Our first “Dense” layer will be next. This layer is “Dense” as the neural layers are all densely-connected. This layer has 128 tensors.


keras.layers.Dense(10, activation=tf.nn.softmax)

Our last layer is a 10-node softmax layer. This would be our output layer, where each index is a logistic probability.

All of our layers, as shown, are compiled together in a sequential model (keras.Sequential)

Model Parameters

Just before we get to training, we will need to compile our model. This is what it looks like:

model.compile(optimizer=tf.train.AdamOptimizer(), 
              loss='sparse_categorical_crossentropy',
              metrics=['accuracy'])

Here, we are defining a few things:

  • Loss function—This measures how accurate the model is during training. We want to minimize this function to “steer” the model in the right direction.
  • Optimizer—This is how the model is updated based on the data it sees and its loss function.
  • Metrics—Used to monitor the training and testing steps. The following example uses accuracy, the fraction of the images that are correctly classified.

Training

In our XOR implementation, training our model was the most difficult part to code. With Keras, all we have to do is define our training data, and number of epochs.

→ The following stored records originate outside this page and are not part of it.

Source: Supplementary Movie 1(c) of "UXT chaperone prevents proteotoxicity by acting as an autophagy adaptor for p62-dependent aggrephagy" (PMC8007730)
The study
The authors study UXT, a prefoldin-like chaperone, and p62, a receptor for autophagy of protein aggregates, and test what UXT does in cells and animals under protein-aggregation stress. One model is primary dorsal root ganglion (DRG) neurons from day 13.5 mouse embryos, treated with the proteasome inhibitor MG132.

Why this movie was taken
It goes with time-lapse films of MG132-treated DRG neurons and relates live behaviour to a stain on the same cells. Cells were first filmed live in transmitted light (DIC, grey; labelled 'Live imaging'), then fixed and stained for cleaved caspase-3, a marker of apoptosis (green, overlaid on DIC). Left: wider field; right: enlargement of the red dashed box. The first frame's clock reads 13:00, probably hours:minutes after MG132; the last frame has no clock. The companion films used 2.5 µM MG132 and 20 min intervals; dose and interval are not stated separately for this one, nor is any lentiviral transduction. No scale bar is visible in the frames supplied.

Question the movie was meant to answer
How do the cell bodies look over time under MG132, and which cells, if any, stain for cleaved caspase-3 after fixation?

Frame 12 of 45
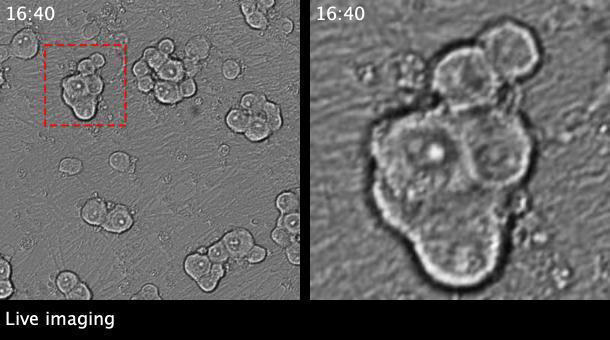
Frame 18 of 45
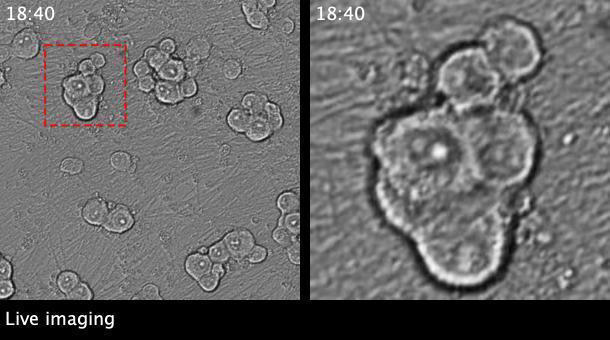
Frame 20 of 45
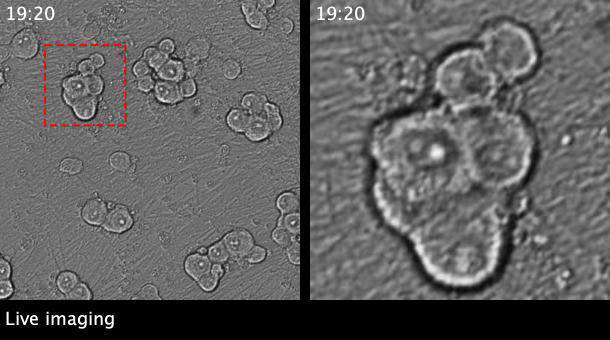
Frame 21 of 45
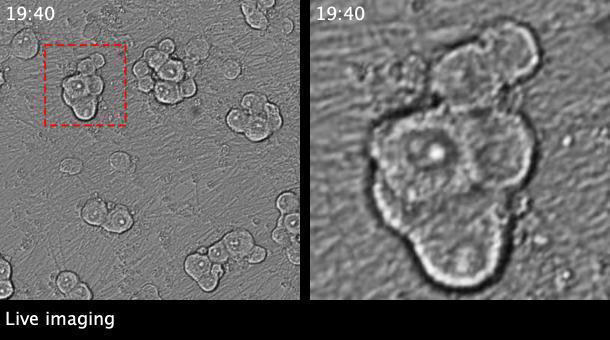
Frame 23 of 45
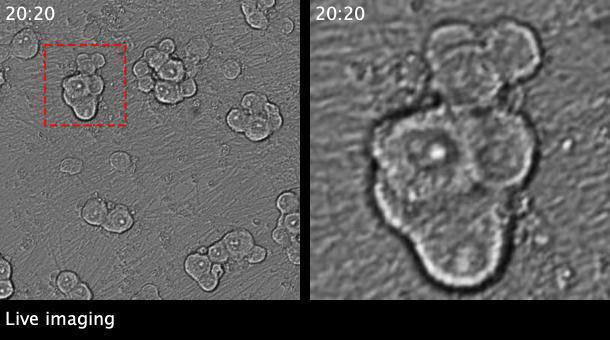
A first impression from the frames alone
Dying neurons follow a shared two-switch course: abrupt contraction, a pause of about four hours, then abrupt rim loss. Seen: the first neuron contracts within one interval (15:40 to 16:00), stays compact to 19:20, and loses its rim by 19:40. The second is compact by 17:00 and disrupts from 21:20. The third contracts from 18:20 and breaks up by 22:20. Their start times are spread over more than two hours, yet the compact stage lasts roughly four hours in each. Known: in many cell lines, shrinkage and blebbing follow strong caspase-3 activation within minutes to a few hours. Inference: a timed step may separate contraction from membrane failure, such as slow caspase activation limited by XIAP (which neurons express), ATP exhaustion, or a contraction that does not need caspase. Three cells cannot show that the duration is regulated.

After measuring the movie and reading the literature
Dying neurons shrink, wait, then burst
Nerve cells poisoned with a proteasome blocker shrink within about 20 to 40 minutes, stay compact for roughly one to five hours, and only then bleb and come apart; the wait is not a fixed four hours, and much of this course is already described in the paper.

What cannot be settled comes first. Whether contraction is independent of caspase-3, and what sets the pause, needs a live caspase reporter, inhibitors or a known delay before fixation; none is available here. The first reader's four-hour pause was testable and came out against it.

Embryonic sensory neurons with a blocked proteasome do pull in suddenly, hold still, then bleb and lose their rim. All three named cells show two bursts of change with quiet between, while seven control regions stay flat, and an untargeted scan finds the same sites. The third cell's contraction is weak. The steps fall at 16:00 and 19:40, 16:40 and 21:20, and 18:20 and 22:00, giving pauses of 220, 280 and 220 minutes, each within about 20.

The companion films show the same order in about ten neurons, but none waits four hours. Five cells with both steps above threshold give 80 to 120 minutes; five read by eye give about 120 to 180. At least two more cells in the UXT film shrink gradually instead. All three pauses in the main film are longer (p = 0.012), but these are three cells in one field whose dose and transduction are unstated, so a culture difference is possible and unproven.

The stain adds a small lead. Three of three two-step cells overlap cleaved caspase-3. Two of two cells that contracted just before filming ended are much weaker, though not at zero. Contraction could precede strong cleavage, or these cells could have been fixed too soon for stain to build up. Ghost-like cells that died before filming also lack body-wide stain, so weak stain is not specific to an early stage.

Most of this is in the paper. It says the cells shrink first, then bleb and burst within about 2.5 hours, and that blebbing cells stain for cleaved caspase-3. Its bleb arrowheads appear at or just before contraction in at least five cells, so that 2.5 hours probably describes the same interval. Fig. 2 plots survival only. Beyond the paper, shrinkage ahead of caspase activation is known in HeLa and B cells, and an abrupt nuclear shrinkage in cortical neurons.

What remains is modest: a longer pause in one field, and two weakly stained contracted cells. A broader survey with a live reporter every minute or two, with and without a pan-caspase inhibitor, would decide whether the two steps are separable.

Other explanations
1. A regulated pause near four hours (under 5%). For: 220, 280, 220 min in (c). Against: 0 of 10 cells in (a) and (b).
2. Pause length differs by culture or condition (about 40%). For: all 3 in (c) exceed all 10 elsewhere. Against: one field, three cells, dose and transduction unstated, and (c) shows only 13:00-22:20. Late death alone does not explain it: cells in (b) contracting at frames 53 and 65 paused about 80-120 min.
3. Imaging or display artefact (under 3%). Against: flat controls; held frames occur only after frame 29.
4. Contraction already follows caspase-3 activation and the stain lags or is weak (about 45%). For: the two contracted cells may have been fixed minutes after contracting, are not fully at zero, and the fixation delay is unknown. Against: both are far below the three two-step cells.
5. Slow relief of XIAP inhibition: no test possible in these movies.

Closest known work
PMC8007730 (source; passages read): nearest. Same cells, order, caspase-3 stain and probably a ~2.5 h interval. Left as new: longer pauses in (c) and weak stain in 2 contracted-only cells.
PMC3901126 (passages read): early apoptotic shrinkage is caspase-independent and precedes caspase activation, then caspase-dependent late shrinkage; HeLa and B cells, other triggers.
PMC9359995 (passages read): cortical neurons; chromatin compaction precedes caspase-3 and a nuclear shrinkage within 30 min; nuclear measure, other triggers.
PMC7556867 (passages read): ATP is typically depleted within 2 h of caspase-3 activation in single human cells.
PMC10329692 and PMC4207485: seen only as search openings, not opened.

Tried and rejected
Shared four-hour duration: 0 of 10 cells in (a) and (b). Artefact: flat controls. Late death as sole cause of long pauses: late cells in (b) pause about 80-120 min. UXT effect on the pause: too few cells, ranges overlap. The box test missed the second step of two cells in (a), and a noisy box (b3, median 0.064) supports one of the five measured pauses. Ghost-like cells in cluster two carry only small spots, not body-wide stain. Enlarged-panel green value for the outer cell discarded, since the box overlapped cell 1. My first version said the contraction-to-bleb interval was absent from print; the arrowhead timing makes that unsafe, so it was withdrawn. Searches cover titles and abstracts only.

model.fit(train_images, train_labels, epochs=5)
#Try to determine what each output in the console display means.

It’s really that simple.

Evaluating our Model

Evaluating our model is the simple use of the model.evaluate command. This uses our remaining 10,000 data examples. Our program has never seen any of this data, but will still evaluate it at around 85% accuracy.

test_loss, test_acc = model.evaluate(test_images, test_labels)
print('Test accuracy:', test_acc)

How do we know our model is slightly overfit?

Visualizing our Predictions

Check in our colab notebook for the week to see how we can visualize our model predictions.

Closing up shop

If you finish early, try to classify hand-written digits; think through each line for how the models differ.